## Task prompt
Report each line from the records where the string "Source" turns up.

*** Begin section ***

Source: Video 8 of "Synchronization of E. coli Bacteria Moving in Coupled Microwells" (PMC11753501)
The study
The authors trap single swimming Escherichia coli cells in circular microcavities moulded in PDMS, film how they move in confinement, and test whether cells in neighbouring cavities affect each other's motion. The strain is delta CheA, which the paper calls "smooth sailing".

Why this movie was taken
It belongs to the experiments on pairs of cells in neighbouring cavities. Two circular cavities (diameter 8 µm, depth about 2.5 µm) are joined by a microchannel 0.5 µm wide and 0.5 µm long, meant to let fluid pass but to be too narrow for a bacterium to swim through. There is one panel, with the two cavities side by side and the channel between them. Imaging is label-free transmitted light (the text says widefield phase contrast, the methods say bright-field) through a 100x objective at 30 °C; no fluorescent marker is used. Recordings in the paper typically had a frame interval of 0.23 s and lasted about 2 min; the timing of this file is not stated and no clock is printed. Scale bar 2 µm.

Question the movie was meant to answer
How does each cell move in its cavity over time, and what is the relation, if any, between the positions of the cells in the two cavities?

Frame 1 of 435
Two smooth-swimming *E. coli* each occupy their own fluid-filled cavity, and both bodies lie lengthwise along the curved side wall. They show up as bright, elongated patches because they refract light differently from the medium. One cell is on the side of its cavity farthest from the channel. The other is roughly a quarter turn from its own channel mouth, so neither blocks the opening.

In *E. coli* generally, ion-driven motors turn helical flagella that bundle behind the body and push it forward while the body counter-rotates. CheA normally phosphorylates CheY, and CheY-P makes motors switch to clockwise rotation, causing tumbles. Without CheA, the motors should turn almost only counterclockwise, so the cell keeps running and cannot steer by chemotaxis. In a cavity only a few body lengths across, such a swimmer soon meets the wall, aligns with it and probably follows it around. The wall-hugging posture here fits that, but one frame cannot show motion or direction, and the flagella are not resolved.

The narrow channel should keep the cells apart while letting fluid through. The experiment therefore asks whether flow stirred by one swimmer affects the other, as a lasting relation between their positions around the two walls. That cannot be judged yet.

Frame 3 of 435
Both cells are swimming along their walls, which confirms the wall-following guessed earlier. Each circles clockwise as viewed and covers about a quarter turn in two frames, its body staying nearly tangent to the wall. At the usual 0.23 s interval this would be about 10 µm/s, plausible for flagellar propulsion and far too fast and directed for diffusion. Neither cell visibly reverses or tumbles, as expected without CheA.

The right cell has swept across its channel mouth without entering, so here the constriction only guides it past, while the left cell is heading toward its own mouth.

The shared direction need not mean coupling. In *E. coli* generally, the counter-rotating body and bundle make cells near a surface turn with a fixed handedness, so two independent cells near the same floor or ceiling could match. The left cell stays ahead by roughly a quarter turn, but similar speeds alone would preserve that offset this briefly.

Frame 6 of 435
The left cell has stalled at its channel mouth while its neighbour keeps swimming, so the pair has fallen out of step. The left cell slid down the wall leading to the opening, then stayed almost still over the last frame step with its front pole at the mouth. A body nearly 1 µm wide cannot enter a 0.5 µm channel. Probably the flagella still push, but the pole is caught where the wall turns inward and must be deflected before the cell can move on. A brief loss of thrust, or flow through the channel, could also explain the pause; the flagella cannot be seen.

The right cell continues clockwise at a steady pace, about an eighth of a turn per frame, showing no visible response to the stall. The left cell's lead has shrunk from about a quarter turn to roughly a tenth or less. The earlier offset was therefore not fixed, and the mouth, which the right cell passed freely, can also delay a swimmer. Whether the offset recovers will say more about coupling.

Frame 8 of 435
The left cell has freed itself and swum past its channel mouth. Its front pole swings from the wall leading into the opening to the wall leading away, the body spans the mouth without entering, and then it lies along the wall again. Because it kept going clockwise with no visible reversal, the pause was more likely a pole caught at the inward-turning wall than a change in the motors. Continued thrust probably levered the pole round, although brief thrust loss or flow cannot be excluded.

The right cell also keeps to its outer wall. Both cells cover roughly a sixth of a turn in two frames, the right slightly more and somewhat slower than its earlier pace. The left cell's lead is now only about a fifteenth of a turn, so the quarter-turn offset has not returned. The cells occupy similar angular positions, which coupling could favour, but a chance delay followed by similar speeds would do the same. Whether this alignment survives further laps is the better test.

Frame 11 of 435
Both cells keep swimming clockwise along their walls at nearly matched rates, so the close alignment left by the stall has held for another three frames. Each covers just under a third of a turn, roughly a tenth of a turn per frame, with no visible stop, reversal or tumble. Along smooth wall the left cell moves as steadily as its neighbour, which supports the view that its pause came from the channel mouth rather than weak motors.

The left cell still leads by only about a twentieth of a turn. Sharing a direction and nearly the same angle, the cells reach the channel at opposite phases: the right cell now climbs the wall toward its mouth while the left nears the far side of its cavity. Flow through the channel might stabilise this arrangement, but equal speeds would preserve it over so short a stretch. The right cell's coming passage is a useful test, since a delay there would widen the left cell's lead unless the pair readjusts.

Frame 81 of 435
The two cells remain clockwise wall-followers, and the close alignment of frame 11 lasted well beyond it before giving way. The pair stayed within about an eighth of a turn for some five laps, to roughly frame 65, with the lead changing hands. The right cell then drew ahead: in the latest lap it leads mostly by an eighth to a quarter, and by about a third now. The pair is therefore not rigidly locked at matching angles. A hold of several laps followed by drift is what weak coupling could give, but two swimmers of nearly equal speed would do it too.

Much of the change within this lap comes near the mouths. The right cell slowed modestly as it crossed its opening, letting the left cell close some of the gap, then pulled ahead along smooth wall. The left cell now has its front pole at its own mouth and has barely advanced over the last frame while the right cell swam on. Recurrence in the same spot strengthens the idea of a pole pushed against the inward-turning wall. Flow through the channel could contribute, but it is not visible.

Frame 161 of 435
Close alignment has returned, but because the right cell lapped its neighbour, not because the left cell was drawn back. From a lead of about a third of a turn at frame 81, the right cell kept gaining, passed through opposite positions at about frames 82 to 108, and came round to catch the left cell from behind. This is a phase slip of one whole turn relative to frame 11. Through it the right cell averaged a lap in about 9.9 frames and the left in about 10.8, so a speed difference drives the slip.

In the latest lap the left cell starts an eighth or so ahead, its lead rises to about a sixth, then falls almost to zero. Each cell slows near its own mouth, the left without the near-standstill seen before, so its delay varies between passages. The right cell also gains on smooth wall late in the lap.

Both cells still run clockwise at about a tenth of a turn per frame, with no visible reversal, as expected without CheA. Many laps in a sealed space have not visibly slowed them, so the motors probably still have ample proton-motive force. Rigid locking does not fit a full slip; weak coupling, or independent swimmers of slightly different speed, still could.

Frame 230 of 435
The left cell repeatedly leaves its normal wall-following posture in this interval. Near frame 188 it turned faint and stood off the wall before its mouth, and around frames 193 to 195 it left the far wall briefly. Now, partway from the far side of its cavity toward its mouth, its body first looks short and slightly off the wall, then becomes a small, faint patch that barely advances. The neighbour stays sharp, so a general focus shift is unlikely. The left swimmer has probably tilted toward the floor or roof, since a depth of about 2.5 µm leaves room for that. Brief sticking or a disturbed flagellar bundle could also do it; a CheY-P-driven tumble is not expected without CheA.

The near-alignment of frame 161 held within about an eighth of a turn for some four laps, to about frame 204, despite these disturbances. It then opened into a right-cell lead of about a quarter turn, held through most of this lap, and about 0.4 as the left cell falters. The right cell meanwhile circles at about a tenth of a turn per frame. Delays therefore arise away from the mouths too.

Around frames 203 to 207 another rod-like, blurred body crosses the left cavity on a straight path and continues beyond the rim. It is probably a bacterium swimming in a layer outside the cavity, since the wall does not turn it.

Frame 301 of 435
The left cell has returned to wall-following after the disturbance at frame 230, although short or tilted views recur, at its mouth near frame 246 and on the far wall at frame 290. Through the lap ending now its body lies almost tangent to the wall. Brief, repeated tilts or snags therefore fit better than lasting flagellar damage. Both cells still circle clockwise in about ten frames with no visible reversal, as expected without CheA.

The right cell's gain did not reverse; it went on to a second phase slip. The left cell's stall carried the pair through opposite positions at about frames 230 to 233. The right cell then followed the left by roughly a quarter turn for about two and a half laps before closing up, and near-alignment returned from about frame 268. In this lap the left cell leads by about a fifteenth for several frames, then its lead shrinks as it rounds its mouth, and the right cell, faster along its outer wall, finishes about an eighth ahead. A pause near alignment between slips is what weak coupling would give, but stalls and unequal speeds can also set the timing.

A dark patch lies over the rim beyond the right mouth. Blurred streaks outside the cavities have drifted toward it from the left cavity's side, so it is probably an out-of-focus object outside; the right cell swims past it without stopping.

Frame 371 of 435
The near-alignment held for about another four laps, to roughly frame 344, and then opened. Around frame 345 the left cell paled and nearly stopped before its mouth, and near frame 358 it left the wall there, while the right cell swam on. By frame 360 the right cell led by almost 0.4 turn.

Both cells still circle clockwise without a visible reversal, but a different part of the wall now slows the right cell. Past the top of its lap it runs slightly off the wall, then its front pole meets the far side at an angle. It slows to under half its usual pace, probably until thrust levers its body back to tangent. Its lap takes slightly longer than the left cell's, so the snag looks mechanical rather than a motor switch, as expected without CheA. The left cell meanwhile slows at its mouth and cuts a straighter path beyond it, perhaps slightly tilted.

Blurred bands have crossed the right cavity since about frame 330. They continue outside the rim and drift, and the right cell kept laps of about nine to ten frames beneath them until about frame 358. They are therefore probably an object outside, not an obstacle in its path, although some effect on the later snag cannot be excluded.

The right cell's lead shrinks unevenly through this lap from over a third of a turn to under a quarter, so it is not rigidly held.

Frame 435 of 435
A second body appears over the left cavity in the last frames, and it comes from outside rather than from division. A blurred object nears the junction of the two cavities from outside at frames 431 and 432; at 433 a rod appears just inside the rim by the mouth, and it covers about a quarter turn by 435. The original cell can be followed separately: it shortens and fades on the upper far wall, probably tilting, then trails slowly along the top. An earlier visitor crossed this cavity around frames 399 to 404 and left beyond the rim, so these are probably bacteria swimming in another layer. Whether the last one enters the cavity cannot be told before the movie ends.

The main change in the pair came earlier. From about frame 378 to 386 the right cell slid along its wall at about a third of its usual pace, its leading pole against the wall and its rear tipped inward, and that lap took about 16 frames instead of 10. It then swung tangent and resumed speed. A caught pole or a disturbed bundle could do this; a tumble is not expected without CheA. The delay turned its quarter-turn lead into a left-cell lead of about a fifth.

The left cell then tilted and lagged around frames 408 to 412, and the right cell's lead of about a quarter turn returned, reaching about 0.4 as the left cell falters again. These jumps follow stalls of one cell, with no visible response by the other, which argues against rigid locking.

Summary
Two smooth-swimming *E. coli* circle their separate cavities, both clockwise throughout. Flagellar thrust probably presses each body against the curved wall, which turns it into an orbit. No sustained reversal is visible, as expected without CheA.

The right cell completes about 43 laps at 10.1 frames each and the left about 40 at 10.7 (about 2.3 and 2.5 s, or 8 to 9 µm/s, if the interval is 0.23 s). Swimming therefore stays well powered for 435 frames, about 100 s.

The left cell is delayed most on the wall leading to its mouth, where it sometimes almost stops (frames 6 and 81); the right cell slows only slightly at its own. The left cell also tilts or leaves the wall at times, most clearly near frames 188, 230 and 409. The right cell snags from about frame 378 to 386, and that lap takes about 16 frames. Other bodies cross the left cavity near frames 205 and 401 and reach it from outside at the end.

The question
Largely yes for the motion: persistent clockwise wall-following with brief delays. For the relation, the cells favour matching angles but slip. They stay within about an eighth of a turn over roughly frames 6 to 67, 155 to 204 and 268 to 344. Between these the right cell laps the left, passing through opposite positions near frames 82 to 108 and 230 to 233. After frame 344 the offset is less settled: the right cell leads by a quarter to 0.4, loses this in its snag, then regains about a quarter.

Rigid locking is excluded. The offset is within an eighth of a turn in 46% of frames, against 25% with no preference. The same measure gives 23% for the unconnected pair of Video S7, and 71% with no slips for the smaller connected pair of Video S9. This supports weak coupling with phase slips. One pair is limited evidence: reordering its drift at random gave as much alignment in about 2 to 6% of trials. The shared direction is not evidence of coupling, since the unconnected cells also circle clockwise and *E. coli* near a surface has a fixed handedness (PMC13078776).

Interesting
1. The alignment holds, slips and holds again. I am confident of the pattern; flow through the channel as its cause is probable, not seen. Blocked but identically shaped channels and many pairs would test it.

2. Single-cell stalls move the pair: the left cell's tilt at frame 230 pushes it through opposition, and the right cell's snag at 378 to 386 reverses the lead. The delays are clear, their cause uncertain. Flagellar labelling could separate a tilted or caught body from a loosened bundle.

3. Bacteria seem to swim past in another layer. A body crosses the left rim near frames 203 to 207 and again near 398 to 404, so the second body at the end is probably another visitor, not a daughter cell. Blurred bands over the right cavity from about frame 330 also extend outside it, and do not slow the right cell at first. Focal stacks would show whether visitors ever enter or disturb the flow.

*** End section ***
*** Begin section ***

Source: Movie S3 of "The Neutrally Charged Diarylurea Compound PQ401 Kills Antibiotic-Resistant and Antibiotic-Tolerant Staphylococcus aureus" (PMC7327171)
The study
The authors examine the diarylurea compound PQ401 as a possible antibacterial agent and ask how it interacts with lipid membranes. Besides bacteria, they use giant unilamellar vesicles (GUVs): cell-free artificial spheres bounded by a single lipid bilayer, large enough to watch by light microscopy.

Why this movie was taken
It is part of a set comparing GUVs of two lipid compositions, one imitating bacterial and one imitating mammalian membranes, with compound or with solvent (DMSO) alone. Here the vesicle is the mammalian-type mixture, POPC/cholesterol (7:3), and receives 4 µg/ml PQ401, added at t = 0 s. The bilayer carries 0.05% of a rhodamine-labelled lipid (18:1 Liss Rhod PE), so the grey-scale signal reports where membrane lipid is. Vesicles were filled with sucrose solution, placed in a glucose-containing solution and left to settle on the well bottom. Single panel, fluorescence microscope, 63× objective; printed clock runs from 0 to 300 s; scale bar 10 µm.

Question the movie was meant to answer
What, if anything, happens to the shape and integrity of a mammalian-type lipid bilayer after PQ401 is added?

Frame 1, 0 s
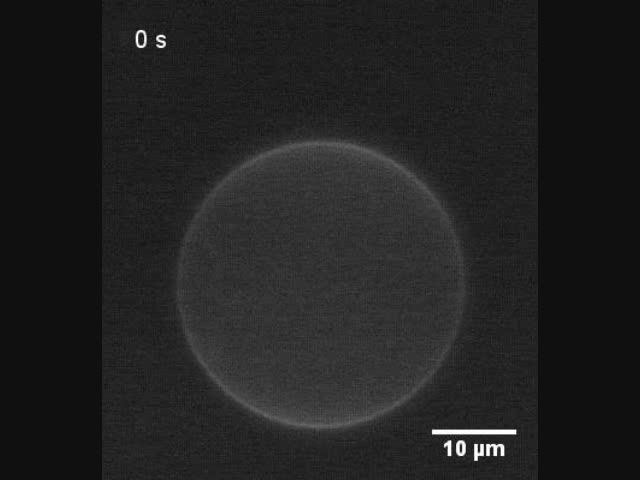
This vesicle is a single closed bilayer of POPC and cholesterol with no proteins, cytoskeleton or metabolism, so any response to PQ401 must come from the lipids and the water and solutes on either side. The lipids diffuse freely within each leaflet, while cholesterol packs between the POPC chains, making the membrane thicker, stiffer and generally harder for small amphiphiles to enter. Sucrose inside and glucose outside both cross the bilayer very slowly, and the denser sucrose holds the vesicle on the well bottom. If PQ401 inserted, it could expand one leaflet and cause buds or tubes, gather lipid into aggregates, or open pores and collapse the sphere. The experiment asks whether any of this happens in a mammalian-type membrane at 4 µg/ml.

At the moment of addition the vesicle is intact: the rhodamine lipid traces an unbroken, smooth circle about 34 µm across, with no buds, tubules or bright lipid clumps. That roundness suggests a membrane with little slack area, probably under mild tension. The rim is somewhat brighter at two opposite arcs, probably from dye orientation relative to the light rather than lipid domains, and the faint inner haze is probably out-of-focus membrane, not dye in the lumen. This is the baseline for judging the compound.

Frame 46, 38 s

*** End section ***

## Exercise answer
Source: Video 8 of "Synchronization of E. coli Bacteria Moving in Coupled Microwells" (PMC11753501)
Source: Movie S3 of "The Neutrally Charged Diarylurea Compound PQ401 Kills Antibiotic-Resistant and Antibiotic-Tolerant Staphylococcus aureus" (PMC7327171)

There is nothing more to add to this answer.